Amazon’s Kuiper, SpaceX’s Starlink, and OneWeb are three of the next-generation of low-Earth orbit (LEO) satellite constellation projects that are currently being developed and all of them promise to deliver low-latency, high-speed broadband connectivity to unserved and underserved communities around the world. And like some of the previous LEO satellite systems that made their debut more than 20 years ago, at least two – Kuiper and Starlink – have impressive backers with deep pockets.
However, after spending many years early in my career writing about the ups-and-downs of Iridium, Globalstar and Teledesic, I’m pretty skeptical about the long-term viability of these new LEO systems and I found that many experts agree with me.
Impressive pedigrees
Here’s a quick rundown of three of the new LEO systems that I hear about the most.
OneWeb has been around the longest but it has struggled financially and just received federal bankruptcy court approval for its sale for more than $1 billion to the British government and Indian telecom firm Bharti Global. This sale will allow OneWeb to emerge from bankruptcy. Bharti and the British plan to continue with OneWeb’s deployment of LEO satellites. The company has launched about 74 satellites so far and it planned to deploy at least 650 satellites. It had hoped to launch its service commercially in 2021.
Perhaps the most high-profile of the new LEO ventures is SpaceX’s Starlink. The price tag on Starlink’s constellation of satellites is reported to be in the $10 billion range. The company eventually plans to deploy thousands of LEO satellites and deliver 1-Gig service around the world. Currently, it has about 700 LEO satellites in operation. Elon Musk, SpaceX’s CEO, revealed on Twitter a few days ago that StarLink will soon launch a beta test of its service in the northern United States and southern Canada with more countries to follow as soon as StarLink gets regulatory approval.
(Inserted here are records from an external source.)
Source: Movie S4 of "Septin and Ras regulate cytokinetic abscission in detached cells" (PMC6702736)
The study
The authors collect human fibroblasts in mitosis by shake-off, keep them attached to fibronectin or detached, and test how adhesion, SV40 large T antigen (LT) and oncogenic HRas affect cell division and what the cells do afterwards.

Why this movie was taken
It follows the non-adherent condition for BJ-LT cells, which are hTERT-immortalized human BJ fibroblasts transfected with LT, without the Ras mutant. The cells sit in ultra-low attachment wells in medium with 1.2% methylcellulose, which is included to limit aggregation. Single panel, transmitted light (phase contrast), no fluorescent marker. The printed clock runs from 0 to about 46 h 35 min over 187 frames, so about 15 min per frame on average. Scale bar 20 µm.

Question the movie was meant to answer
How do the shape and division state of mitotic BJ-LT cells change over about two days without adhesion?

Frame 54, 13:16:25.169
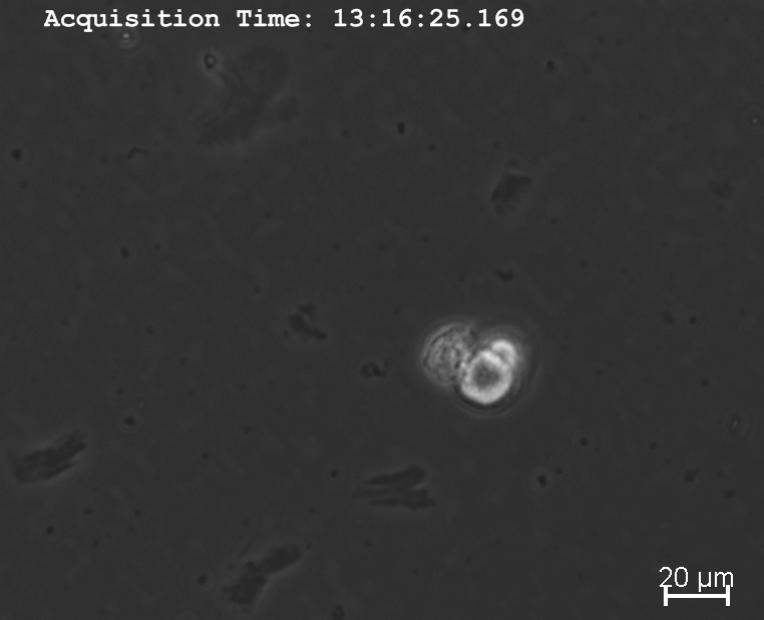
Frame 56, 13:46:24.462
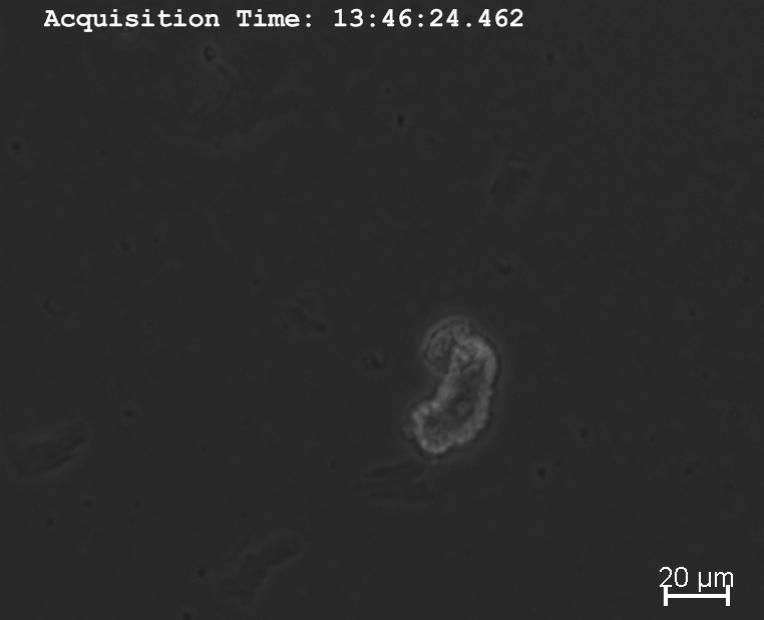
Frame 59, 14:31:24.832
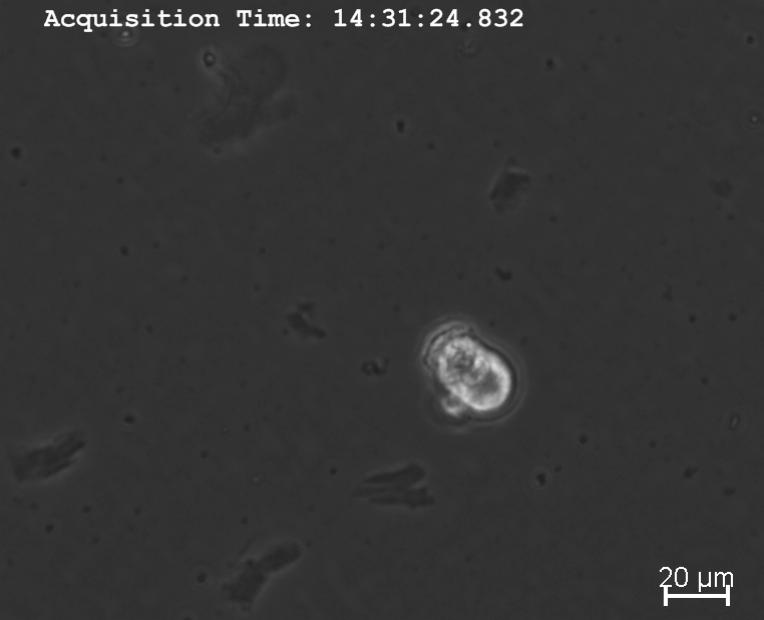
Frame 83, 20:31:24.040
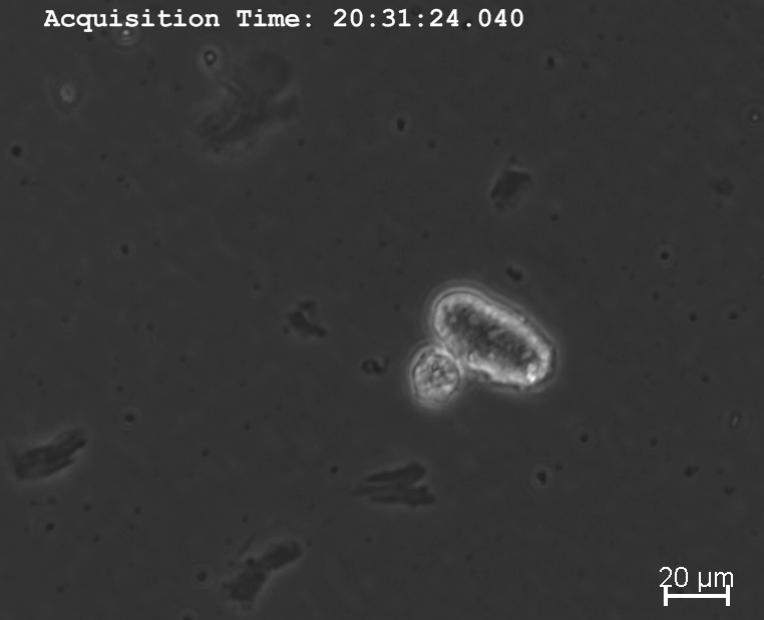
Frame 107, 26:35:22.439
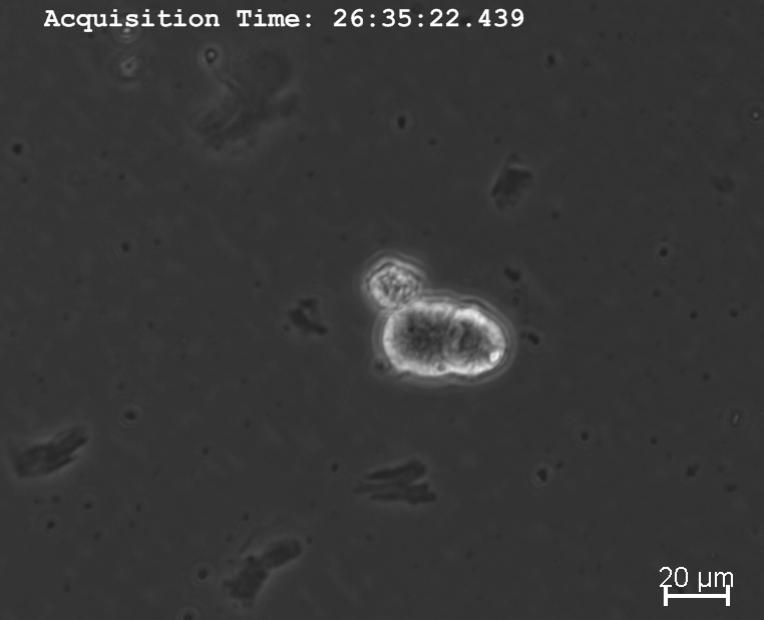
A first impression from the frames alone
The waist returns at a similar place for many hours, like a hinge that remembers an old cleavage plane. Seen: a transverse line or notches set off a distal lobe at 11:46, a dumbbell waist forms at 22:31, and an internal line with notches returns at 26:35 and 29:05. Smooth forms lie between (20:31, 25:35, 27:50). The distal lobe is the smaller part in these views, and bright granules at that end between 22:31 and 29:05 help show it is the same end. Established: cortical oscillations in suspended cells need not keep a fixed site, while a regressed furrow can leave septin, anillin or midbody remnants. Inference: a persistent cortical scar or incomplete septum may steer later contractions. The notes treat shifting cortical tension as a leading reading, but recurrence at one site is better explained by memory or by two joined compartments.

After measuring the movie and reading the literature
Recurring waist is real, one fixed site unproven
One floating fibroblast that had failed to divide formed a measurable waist in 15 of 36 elongated frames between about 21 and 30 hours, usually just past its middle, but a visible granule did not tie that waist to one spot, so the movie does not show memory of an old division site.

The tests that matter most came out against a remembered site, and the decisive one, imaging septin, myosin or membrane, cannot be run on this phase-contrast movie.

The movie follows one detached BJ-LT fibroblast body with a granular partner. The first reader saw a waist return at a similar place from 11:46 to 29:05 and suggested that an old cleavage plane acts as a hinge.

A waist does recur. In frames 85-120, two-sided notches were measured in 15 of 36 elongated frames, at 0.58 of body length on average, SD 0.067. Smooth shapes lie between them. Changing the segmentation moved the mean only between 0.53 and 0.61, but the spread between 0.04 and 0.12. The positions beat wide random placement, yet beat a simple mid-body preference in only two of five settings, and not in the main run (p=0.08).

The distal granule was then used as the landmark in 12 waisted frames. Its distance to the waist varied more than its distance to the plain midpoint (SD 15.5 versus 7.8 px). The granule may move, so this is evidence against a fixed site rather than disproof.

The longer claim fails. The 11:46 line lasts one frame, followed by hours of tumbling shapes. From about 16.5 to 19.5 h the neck lies near 0.4, and it is the proximal lobe that is pinched off. Later several waists appear together. The old plane is also uncertain: early frames show a sharp boundary between body and partner, although the authors' arrows mark lobes on the larger body. Rounded frames keep roughly similar estimated volume, with spread up to about 25%.

One BJ-LT cell in Movie S5 also gains and loses waists (62 of 97 elongated frames); site identity was testable in 0 of 2 other movies.

The paper's central claim is already memory-like: detached BJ-LT cells keep an unfinished bridge held by septin-7 after the midbody is gone. The nearest earlier work describes the same lobed state and warns that close contact hides the bridge. What is left as new is a description of one cell's waist coming, going and shifting.

By inference only, I put ordinary shape change with a mid-body bias at 0.6, a retained septin-held furrow at 0.3, and a scar steering new contractions at 0.06. Cause and mechanism are untested.

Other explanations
1. Unregressed furrow or bridge held by septin-7, two joined compartments (the authors' claim). About 0.3. For: septin at the bridge in most suspended BJ-LT cells at 24 h and after 3 h suspension plus 40 min re-plating. Fluid moving between compartments could shift a fixed ring's fractional position and its distance to a mobile granule, so tests (a)-(c) weaken but do not exclude it. Against: wide or absent neck in many frames; rounded forms without a large fall in volume.
2. Regressed furrow leaving a scar that steers later contraction (the reader's inference). About 0.06. For: recurrence after smooth frames. Against: landmark test, early site shift, failed mid-body null in most settings. Anillin and CEP55 are reported absent from the bridge in suspended BJ-LT cells.
3. The old plane is the junction of body and granular partner, sharp in frames 3-5 and 13-16. Undecided and compatible with the others; the authors' four red arrows at frame 166 all point at the larger body, which argues against it.
4. Rotation, overlap and bending. Likely for frame 48 and some one-sided notches (81-87); unlikely for 90-92, 113, 117. Remaining probability about 0.04 for it as the whole explanation.

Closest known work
Nearest: PMC6702736 (source, opened): same movie, persistent septin-held furrow. Left as new: only a descriptive measurement in one cell, that the visible waist comes and goes and changes position.
PMC3741384 (opened): cytokinesis-blocked detached cells stay multilobular through cell cycles; in many lines the two bodies press into an elongated structure where midbody retention cannot be judged. Same state, other cells, no waist tracking.
PMC5823655 (opened): septin-7 keeps the ingressed membrane after midbody loss in suspended BJ cells. No waist tracking.
PMC2705188 (opened): RhoA/myosin contraction furrows in non-adhering cells, mostly drug-induced; no fixed site in the passages read.
PMC12191188 (opened by keyword): no match to oscillation or regression terms.

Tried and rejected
Geodesic width profile: missed shallow notches visible in 107, 109, 113 and 116, so not used as a negative. Single notches: contaminated by the crevice beside the partner in 95-103, so only two-sided pairs were used. First sensitivity run returned no output; rerun smaller. Automatic granule picking jumped between spots; replaced by hand identification in 12 frames, which may still mix two granules late on. Frames 14-48 gave only three waists (0.46, 0.46, 0.49). S3 measurement unreliable. Some paper text and figures were opened before the final statistics. Not possible here: septin, anillin, myosin or membrane imaging, which the memory claim needs.

Amazon’s Project Kuiper is the newest entrant into this mix. The company just received FCC approval for its plan in late August. Amazon has said it plans to deploy 3,236 satellites, deliver satellite-based broadband across the U.S. and will invest $10 billion in the project.
Enormous price tags
These systems have a few things in common – multi-billion-dollar price tags and a desire to provide broadband to areas where terrestrial networks are lacking. According to a McKinsey & Company report published earlier this month, satellite technology has made advancements in the past two decades and demand for broadband has increased. The COVID-19 pandemic, in particular, has exposed the vulnerability of the millions of people that are underserved or unserved by existing broadband networks. With so many people working and learning from home, broadband access has become a necessity for every household.
However, McKinsey also noted that companies that are planning large LEO satellite internet constellations, such as Starlink and Kuiper, need to reduce their costs significantly if they want long-term viability. It also said that the development, manufacture and launch of these types of projects are slow and take a long time to go from concept to reality.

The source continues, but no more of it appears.